▶ Work order
Stop after the line containing "Question the movie was meant to answer": print each line exactly from the first line of the listing up to that point.

Segment Open

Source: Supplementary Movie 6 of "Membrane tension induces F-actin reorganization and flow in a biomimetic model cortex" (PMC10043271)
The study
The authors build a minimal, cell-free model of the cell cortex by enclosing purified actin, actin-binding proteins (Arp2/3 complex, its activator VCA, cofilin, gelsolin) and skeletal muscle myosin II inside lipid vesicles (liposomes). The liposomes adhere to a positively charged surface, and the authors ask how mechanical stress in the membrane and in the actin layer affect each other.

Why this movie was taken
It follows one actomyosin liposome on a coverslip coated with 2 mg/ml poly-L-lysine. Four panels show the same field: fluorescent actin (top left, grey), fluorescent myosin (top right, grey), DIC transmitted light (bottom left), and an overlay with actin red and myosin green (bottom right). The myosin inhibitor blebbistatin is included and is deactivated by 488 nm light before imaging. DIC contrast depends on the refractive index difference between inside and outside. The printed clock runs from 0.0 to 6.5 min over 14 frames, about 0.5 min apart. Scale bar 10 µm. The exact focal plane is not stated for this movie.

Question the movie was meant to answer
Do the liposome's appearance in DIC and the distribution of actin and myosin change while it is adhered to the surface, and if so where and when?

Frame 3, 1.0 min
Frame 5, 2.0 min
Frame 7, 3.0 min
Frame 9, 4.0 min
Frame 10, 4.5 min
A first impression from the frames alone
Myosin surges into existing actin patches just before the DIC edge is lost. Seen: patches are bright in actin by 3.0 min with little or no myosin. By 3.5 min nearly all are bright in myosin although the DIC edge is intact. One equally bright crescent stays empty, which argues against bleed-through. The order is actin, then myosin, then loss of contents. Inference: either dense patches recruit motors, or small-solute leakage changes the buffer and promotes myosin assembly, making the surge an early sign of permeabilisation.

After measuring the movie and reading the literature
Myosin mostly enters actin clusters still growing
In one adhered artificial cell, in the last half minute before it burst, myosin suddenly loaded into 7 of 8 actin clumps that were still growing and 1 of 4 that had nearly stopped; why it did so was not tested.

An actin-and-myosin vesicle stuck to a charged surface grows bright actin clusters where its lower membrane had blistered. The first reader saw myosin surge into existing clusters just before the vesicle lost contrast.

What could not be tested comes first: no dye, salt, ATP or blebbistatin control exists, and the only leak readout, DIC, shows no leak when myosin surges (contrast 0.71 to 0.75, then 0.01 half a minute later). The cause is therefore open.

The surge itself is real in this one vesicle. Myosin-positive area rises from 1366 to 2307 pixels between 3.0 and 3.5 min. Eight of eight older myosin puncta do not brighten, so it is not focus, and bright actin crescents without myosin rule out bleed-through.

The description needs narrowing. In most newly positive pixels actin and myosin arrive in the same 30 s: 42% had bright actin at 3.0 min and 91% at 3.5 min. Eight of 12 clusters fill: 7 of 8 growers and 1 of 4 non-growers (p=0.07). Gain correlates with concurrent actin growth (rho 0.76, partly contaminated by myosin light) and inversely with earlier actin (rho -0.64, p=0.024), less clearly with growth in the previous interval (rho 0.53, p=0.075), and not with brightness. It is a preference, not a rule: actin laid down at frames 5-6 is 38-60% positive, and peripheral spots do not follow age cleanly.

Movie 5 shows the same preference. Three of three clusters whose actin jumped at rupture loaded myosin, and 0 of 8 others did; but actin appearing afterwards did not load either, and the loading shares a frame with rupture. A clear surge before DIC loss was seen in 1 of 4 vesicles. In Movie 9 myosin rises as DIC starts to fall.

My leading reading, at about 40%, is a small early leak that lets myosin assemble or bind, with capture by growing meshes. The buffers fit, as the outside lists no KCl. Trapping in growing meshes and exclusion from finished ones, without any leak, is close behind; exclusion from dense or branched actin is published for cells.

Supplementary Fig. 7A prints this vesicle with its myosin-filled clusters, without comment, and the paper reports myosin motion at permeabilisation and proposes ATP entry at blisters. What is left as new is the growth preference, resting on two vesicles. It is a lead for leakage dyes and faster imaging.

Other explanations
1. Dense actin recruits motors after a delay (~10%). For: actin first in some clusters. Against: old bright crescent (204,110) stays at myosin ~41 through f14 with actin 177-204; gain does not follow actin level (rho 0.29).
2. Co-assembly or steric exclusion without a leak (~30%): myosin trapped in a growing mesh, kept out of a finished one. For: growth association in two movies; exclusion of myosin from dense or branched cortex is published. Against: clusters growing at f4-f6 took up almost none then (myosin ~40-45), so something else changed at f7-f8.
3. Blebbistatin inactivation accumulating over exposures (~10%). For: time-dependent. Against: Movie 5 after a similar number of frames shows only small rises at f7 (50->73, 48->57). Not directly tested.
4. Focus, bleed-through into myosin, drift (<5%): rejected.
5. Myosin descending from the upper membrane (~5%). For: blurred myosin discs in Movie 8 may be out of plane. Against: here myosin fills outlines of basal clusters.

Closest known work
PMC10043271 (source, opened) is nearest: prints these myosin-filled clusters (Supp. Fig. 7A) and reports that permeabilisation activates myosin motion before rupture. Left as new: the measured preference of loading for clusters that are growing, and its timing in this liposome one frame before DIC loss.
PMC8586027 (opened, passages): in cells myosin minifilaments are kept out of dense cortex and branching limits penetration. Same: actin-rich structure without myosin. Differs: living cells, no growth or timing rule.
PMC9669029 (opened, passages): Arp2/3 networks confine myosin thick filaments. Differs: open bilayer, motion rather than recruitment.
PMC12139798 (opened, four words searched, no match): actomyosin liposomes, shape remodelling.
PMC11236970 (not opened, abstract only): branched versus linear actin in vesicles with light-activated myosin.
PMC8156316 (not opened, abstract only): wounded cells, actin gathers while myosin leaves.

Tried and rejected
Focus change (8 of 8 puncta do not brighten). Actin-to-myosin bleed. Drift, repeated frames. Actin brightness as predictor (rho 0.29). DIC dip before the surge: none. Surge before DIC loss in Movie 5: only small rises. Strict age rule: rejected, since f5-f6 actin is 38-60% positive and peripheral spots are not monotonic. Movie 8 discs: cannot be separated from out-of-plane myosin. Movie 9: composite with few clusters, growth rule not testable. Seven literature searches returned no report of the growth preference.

Segment Closed

▶ Solution below
Source: Supplementary Movie 6 of "Membrane tension induces F-actin reorganization and flow in a biomimetic model cortex" (PMC10043271)
The study
The authors build a minimal, cell-free model of the cell cortex by enclosing purified actin, actin-binding proteins (Arp2/3 complex, its activator VCA, cofilin, gelsolin) and skeletal muscle myosin II inside lipid vesicles (liposomes). The liposomes adhere to a positively charged surface, and the authors ask how mechanical stress in the membrane and in the actin layer affect each other.

Why this movie was taken
It follows one actomyosin liposome on a coverslip coated with 2 mg/ml poly-L-lysine. Four panels show the same field: fluorescent actin (top left, grey), fluorescent myosin (top right, grey), DIC transmitted light (bottom left), and an overlay with actin red and myosin green (bottom right). The myosin inhibitor blebbistatin is included and is deactivated by 488 nm light before imaging. DIC contrast depends on the refractive index difference between inside and outside. The printed clock runs from 0.0 to 6.5 min over 14 frames, about 0.5 min apart. Scale bar 10 µm. The exact focal plane is not stated for this movie.

Question the movie was meant to answer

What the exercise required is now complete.